Accordingly, it is our opinion that town officials have no authority to rescind their current assessment roll, nor does the board of assessment review have power to make changes except where complaints were timely and properly made.
Errors on the roll do, of course, occur, and currently law does provide for corrections of errors on assessment rolls (Real Property Tax Law, Article 5, Title 3). However, it is important to note that at no time during the entire assessing and taxing process is there authority (except with respect to review on grievance day) for any officers or bodies to substitute their judgment with respect to the assessor’s determination of value. The authority present in current law is to correct erroneous assessments where the error is traceable to a clerical error, to correct illegal assessments where the assessor was without authority to make the assessment in the first instance, and to pick up taxable properties which were omitted from the assessment roll.
After the assessor publishes the roll, and prior to the levy of taxes, he may, on his own motion, petition the county board of supervisors to correct errors attributable to clerical mistakes in copying or transcribing (§ 554). This is confined to demonstrable clerical errors and does not encompass changes in judgment as to value. The board of supervisors on its own motion may correct certain errors and order refunds of taxes levied against an illegal or erroneous assessment other than an erroneous assessment due to an error in judgment in respect to the valuation of real property (§ 556).

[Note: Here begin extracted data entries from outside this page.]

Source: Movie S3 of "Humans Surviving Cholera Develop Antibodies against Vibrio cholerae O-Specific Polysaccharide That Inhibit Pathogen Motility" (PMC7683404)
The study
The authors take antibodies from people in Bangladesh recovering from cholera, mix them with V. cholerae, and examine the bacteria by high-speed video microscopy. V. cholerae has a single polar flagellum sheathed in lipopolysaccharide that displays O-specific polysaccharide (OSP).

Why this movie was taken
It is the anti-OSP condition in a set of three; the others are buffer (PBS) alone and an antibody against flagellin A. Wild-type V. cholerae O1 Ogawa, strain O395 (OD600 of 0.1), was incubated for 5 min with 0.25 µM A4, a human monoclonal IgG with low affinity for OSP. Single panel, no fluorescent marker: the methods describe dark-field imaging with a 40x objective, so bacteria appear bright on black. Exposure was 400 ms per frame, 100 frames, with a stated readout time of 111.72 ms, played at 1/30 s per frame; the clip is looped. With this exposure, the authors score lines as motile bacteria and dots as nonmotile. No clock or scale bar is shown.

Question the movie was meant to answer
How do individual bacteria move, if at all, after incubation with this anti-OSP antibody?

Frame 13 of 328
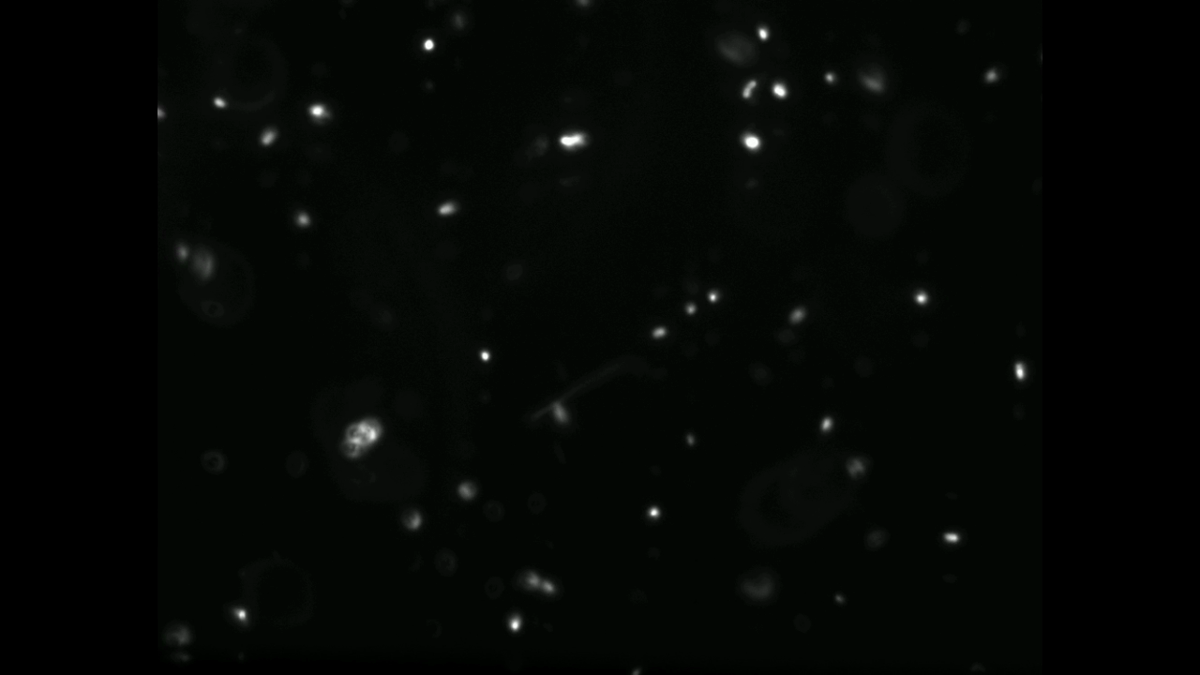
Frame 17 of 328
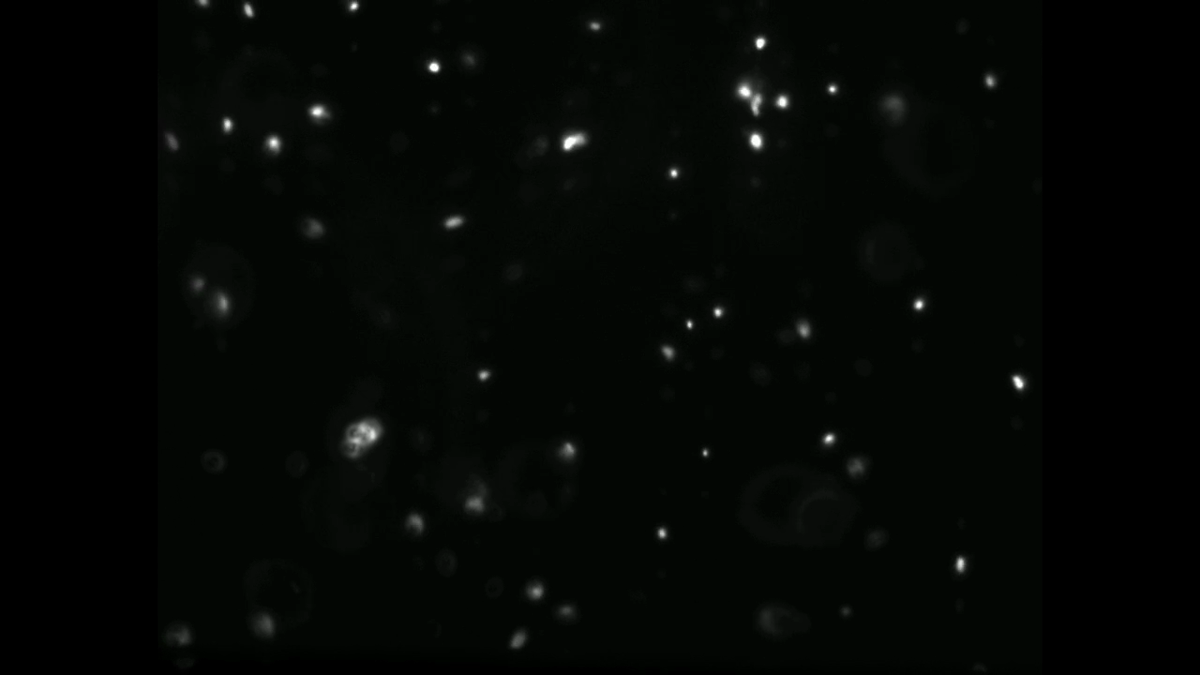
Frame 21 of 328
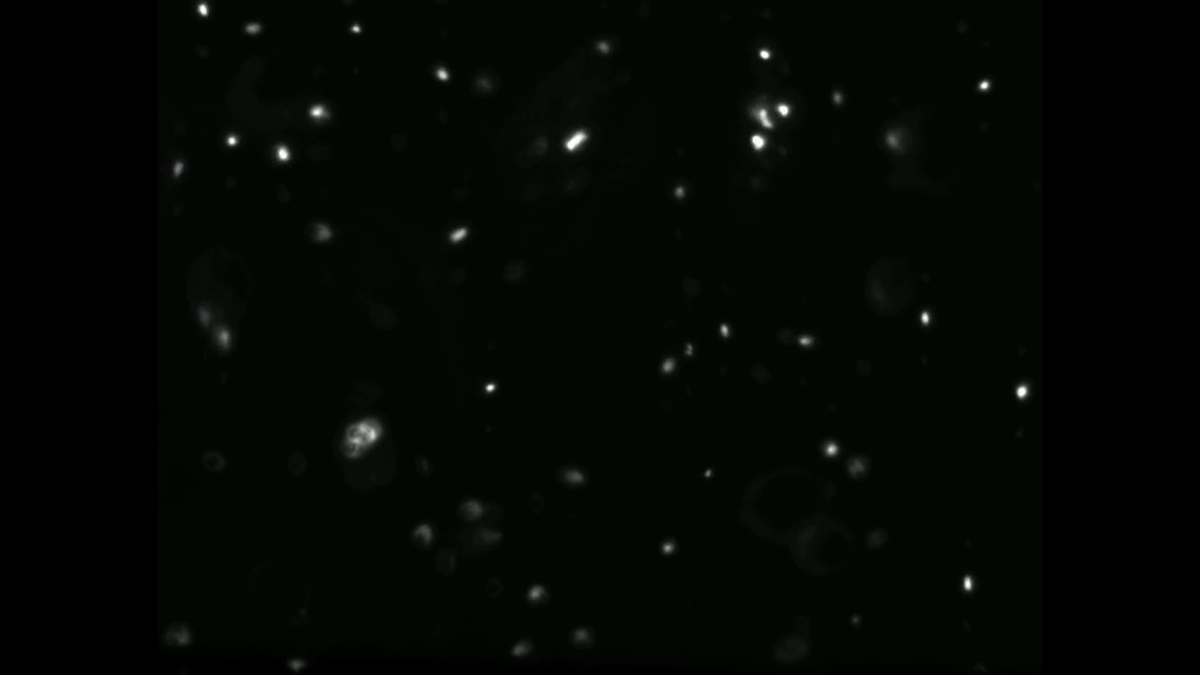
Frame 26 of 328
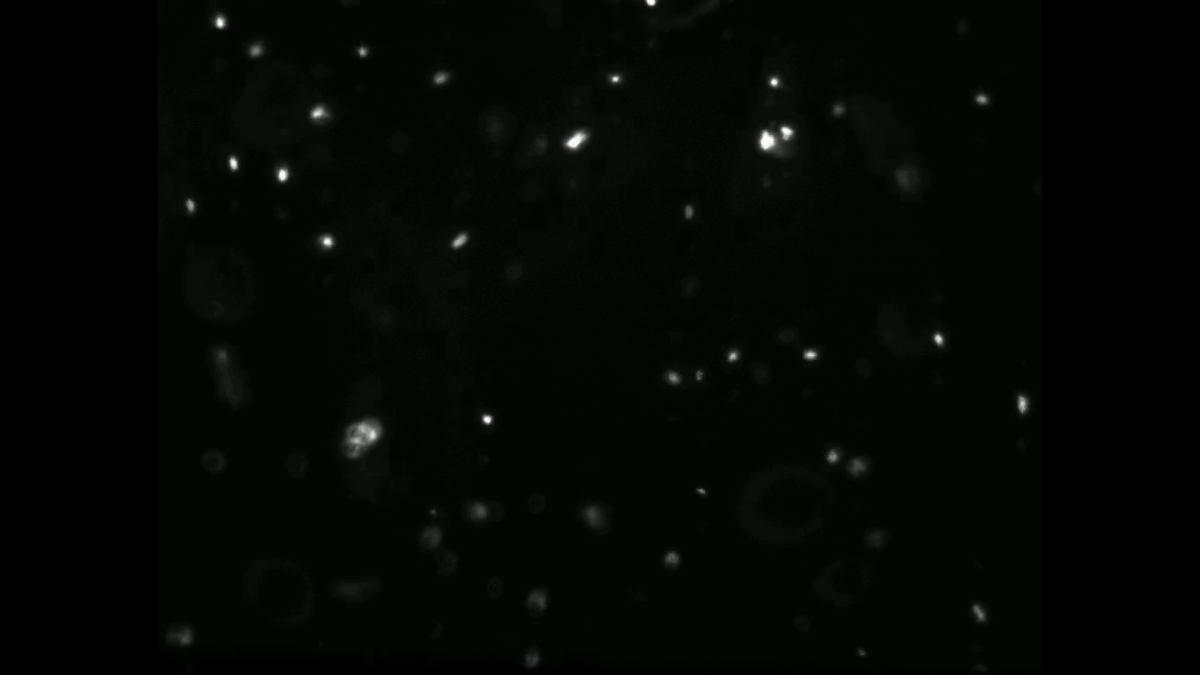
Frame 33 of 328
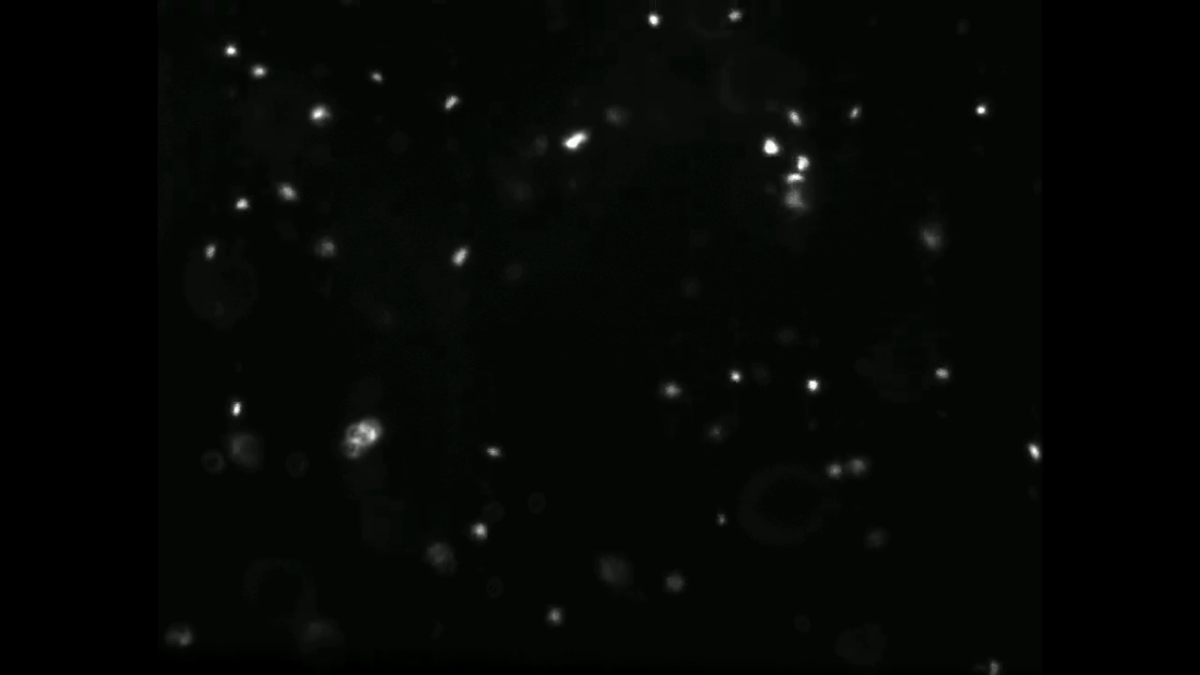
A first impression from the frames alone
A free-floating swimmer stops within one exposure and then only drifts. Seen: a comet-shaped mark (long tail, bright head) is followed by a compact dot. By the notes' tracking, that dot moves at its passive neighbours' pace for nearly 9 s and draws no further track. No cell touches it and it still moves with the fluid, so clumping or firm sticking does not explain the stop. Known, as cited in the notes: untreated cells slow but were not seen to stop (PMC8478464), and another anti-OSP antibody can arrest flagellar rotation without a visible tether (PMC12505965). Inference: this may be the moment A4 arrests a single cell, by sheath crosslinking or a stalled motor. It is one cell, and the link between the earlier blur and the comet crosses a missing exposure.

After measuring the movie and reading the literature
A swimming cholera cell pauses, drifts, then vanishes
In anti-OSP antibody one cholera bacterium stopped swimming and drifted with the fluid for about nine seconds, but its bright image then disappeared within about a second, so the film shows one pause of unknown cause and not a lasting arrest.

Three things the arrest claim needs cannot be tested in this file: that A4 caused the stop, what the flagellum did, and how the stop ended. What remains is one cell in one movie.

A stop is there, though not where the first reader put it. In the lower field the comets of frames 15-19 belong to a cell that keeps moving, and its neighbouring dot was present beforehand. The matching event is in the upper centre. Frame 15 shows a comet, frame 16 a compact dot ten pixels from the comet's head, and frame 14 nothing there. The dot then travels within the range of nearby passive drifters to frame 32, about 8.7 s. No neighbour touches it. So a free cell ceased to swim without clumping or firm sticking.

The crucial part was missed. The dot dims, and between frames 32 and 33 its bright image is lost: peak signal falls from 68 to 5 grey levels and flux by about four fifths. This is the sharpest of 54 track ends in A4; no genuine equal was found among 62 ends in PBS or 39 in anti-FlaA. I infer that the cell probably swam away. Against this, I found no departing streak, a faint object keeps drifting on the path in all three loop encodings, and another drifter changes focus within one gap. A cell still arrested but out of focus is therefore a serious rival.

Timing adds a warning. About a tenth of exposures is missing, as drift steps of 1.5 to 2 times normal show, and arrival and loss both fall on gaps. The blur in frame 14 cannot be linked to the comet.

Controls do not establish specificity. In PBS a blob becomes a compact drifter for about 16 s, though crowding leaves its identity uncertain. No clean case was found with anti-FlaA. Rates per swimmer could not be compared.

The source paper reports single-cell motility loss, proposes crosslinking or tethering, and counts still frames; no single-cell stop is described in the passages read. A later paper saw flagellar rotation intermittently or permanently arrested with another anti-OSP antibody, and not without it. Untreated O395-NT cells slow but were not seen to stop. An antibody-caused pause is plausible but unproven.

Verdict: one real pause of about nine seconds, ended by an unexplained disappearance. At most it is another instance of a published kind of arrest; a lasting stop is not shown.

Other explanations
(a) Lasting arrest, then the cell leaves focus during the gap: about 25%. For: under 5% motile with A4 at 0.25 uM (Fig. 3); a one-gap focus change in another drifter and the faint remnant. Against: the flux fell about 80%, more than at any other genuine track end.
(b) Temporary capture by a faint drifting particle, then escape leaving it: about 15%. For: the faint drifter after frame 32. Against: none seen on the back-projected path in frames 5-14, though it could be out of focus.
(c) Sudden loss of scattering while the cell stays (loss of contents, orientation, illumination): about 10%. For: prior dimming and a faint remnant. Against: no direct sign; plasma and polyclonal IgG did not lower viability (Fig S1), but A4 is not plotted there.
(d) A different drifter entered focus during frames 15-16: about 5%. Against: comet head and dot are about 10 px apart and no second object is seen.
(e) Codec artefact: excluded for the event by three agreeing loop encodings.

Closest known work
PMC12505965 (opened at passages), nearest: anti-OSP IgG G1, El Tor C6706, labelled flagella; flagellar rotation intermittently or permanently arrested, not seen without anti-OSP, no tethering. Same: anti-OSP IgG, single free cells, arrest. Different: antibody, strain, flagella seen. Left as new: only one pause of about 9 s in A4-treated O395, cause unknown.
PMC8478464 (opened at passages): O395-NT in 3D without antibody; speed drops are frequent but swimming never appears to stop.
PMC7683404 (source, opened at passages): population-level loss of motility.
PMC8092325 (opened at passages): anti-LPS isotype variants; crosslinking needed.
PMC8204294 (opened at passages): ZAC-3 IgA1 arrests motility in bulk assays.
PMC9198570 (search result only): natural flagellar stops in Rhodobacter.

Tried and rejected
Lower-field candidate: the dot predates the comet and the swimmer keeps moving. Automatic search for abrupt arrivals and losses in all three movies (tracks of 8 or more frames; it recovers this event first, a positive control): of the other three A4 arrivals, frame 25 is a broken link, frame 78 a drifter sharpening and frame 57 a drifter sharpening; a relaxed-search lead at frame 55 is also refocusing. The abrupt PBS loss at frame 50 is a broken link. Departing swimmer in frames 33-36: diffuse blobs near (655,110) already existed nearby in frames 31-32 and cannot be assigned. Codec artefact: tested with loops at offset 113.

Section 558 provides for “reassessment”. This section was derived from section 57 of the Tax Law, and it originally contained an introductory phrase “[w]henever by the judgment of a court of competent jurisdiction,” it appears to the governing body that any property liable to taxation was illegally or erroneously assessed, such body may “reassess” the property.
The section is used where an assessment is set aside by a court, and it provides authority to the governing body to assess property which is subject to taxation but which might, in the absence of section 558, otherwise escape taxation (see, Western N.Y . and P. Ry. Co. v. City of Buffalo, 176 Misc. 350, 27 N.Y.S.2d 249, aff’d, 264 App. Div. 832, 35 N.Y.S.2d 751, aff’d, 290 N.Y. 702, 49 N.E.2d 633, when railroad property erroneously regarded in the past as subject to special franchise assessment was reassessed for those years). Clearly, this authority to “reassess” is not an authorization to substitute a valuation judgment; rather, it is solely authority to enter on the rolls property which has enjoyed a tax free status.
It is to be noted that subdivision 3 of section 558 provides that the amount of tax levied pursuant to this section be deducted from the aggregate amount of taxes levied in the current year. This provision simply makes it clear that when a court orders taxes for prior years to be levied against property erroneously not taxed during those years, then such taxes should be subtracted from the current budgets of the municipalities which benefit from the payments. This procedure insures that the property owner will pay the amount which he should have paid and that such amount, rather than being a windfall to the municipality, will be used to reduce the current tax rate.
October 3, 1973
NOTE: Chapter 177, Laws of 1974 repealed Sections 554, 556, and 558, and added a new correction of errors procedure contained in Article 5, Title 3, Sections 550-559.